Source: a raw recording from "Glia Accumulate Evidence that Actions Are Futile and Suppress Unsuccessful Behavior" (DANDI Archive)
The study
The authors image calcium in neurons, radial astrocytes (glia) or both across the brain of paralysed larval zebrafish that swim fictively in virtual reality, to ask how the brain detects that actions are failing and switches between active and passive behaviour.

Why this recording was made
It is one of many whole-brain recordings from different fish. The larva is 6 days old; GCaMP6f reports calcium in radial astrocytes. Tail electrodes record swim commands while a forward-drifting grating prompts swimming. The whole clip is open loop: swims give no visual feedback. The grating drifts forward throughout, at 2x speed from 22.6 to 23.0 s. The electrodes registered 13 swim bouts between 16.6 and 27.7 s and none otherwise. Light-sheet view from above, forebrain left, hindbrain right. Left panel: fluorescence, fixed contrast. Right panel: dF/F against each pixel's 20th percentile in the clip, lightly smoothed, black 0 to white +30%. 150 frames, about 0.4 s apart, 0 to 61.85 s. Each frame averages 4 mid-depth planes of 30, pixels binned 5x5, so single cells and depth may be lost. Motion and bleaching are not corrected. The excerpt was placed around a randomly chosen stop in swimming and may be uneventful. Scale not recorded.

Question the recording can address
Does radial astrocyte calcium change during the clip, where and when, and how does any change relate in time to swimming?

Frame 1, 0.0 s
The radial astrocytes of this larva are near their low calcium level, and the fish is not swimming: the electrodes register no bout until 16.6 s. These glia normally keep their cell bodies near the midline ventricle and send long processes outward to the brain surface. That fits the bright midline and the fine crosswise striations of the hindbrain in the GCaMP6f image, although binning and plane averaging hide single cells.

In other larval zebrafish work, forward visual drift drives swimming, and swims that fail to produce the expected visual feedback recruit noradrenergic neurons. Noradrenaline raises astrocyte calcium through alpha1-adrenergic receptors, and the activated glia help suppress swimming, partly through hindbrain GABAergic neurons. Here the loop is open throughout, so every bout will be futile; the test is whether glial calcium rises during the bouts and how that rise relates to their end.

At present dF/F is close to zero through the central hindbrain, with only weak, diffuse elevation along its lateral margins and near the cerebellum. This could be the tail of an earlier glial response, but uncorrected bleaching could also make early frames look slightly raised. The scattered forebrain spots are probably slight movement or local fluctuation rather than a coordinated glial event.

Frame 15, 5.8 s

TASK INSTRUCTIONS: Output all of the records exactly, with nothing omitted.

SOLUTION:
Source: a raw recording from "Glia Accumulate Evidence that Actions Are Futile and Suppress Unsuccessful Behavior" (DANDI Archive)
The study
The authors image calcium in neurons, radial astrocytes (glia) or both across the brain of paralysed larval zebrafish that swim fictively in virtual reality, to ask how the brain detects that actions are failing and switches between active and passive behaviour.

Why this recording was made
It is one of many whole-brain recordings from different fish. The larva is 6 days old; GCaMP6f reports calcium in radial astrocytes. Tail electrodes record swim commands while a forward-drifting grating prompts swimming. The whole clip is open loop: swims give no visual feedback. The grating drifts forward throughout, at 2x speed from 22.6 to 23.0 s. The electrodes registered 13 swim bouts between 16.6 and 27.7 s and none otherwise. Light-sheet view from above, forebrain left, hindbrain right. Left panel: fluorescence, fixed contrast. Right panel: dF/F against each pixel's 20th percentile in the clip, lightly smoothed, black 0 to white +30%. 150 frames, about 0.4 s apart, 0 to 61.85 s. Each frame averages 4 mid-depth planes of 30, pixels binned 5x5, so single cells and depth may be lost. Motion and bleaching are not corrected. The excerpt was placed around a randomly chosen stop in swimming and may be uneventful. Scale not recorded.

Question the recording can address
Does radial astrocyte calcium change during the clip, where and when, and how does any change relate in time to swimming?

Frame 1, 0.0 s
The radial astrocytes of this larva are near their low calcium level, and the fish is not swimming: the electrodes register no bout until 16.6 s. These glia normally keep their cell bodies near the midline ventricle and send long processes outward to the brain surface. That fits the bright midline and the fine crosswise striations of the hindbrain in the GCaMP6f image, although binning and plane averaging hide single cells.

In other larval zebrafish work, forward visual drift drives swimming, and swims that fail to produce the expected visual feedback recruit noradrenergic neurons. Noradrenaline raises astrocyte calcium through alpha1-adrenergic receptors, and the activated glia help suppress swimming, partly through hindbrain GABAergic neurons. Here the loop is open throughout, so every bout will be futile; the test is whether glial calcium rises during the bouts and how that rise relates to their end.

At present dF/F is close to zero through the central hindbrain, with only weak, diffuse elevation along its lateral margins and near the cerebellum. This could be the tail of an earlier glial response, but uncorrected bleaching could also make early frames look slightly raised. The scattered forebrain spots are probably slight movement or local fluctuation rather than a coordinated glial event.

Frame 15, 5.8 s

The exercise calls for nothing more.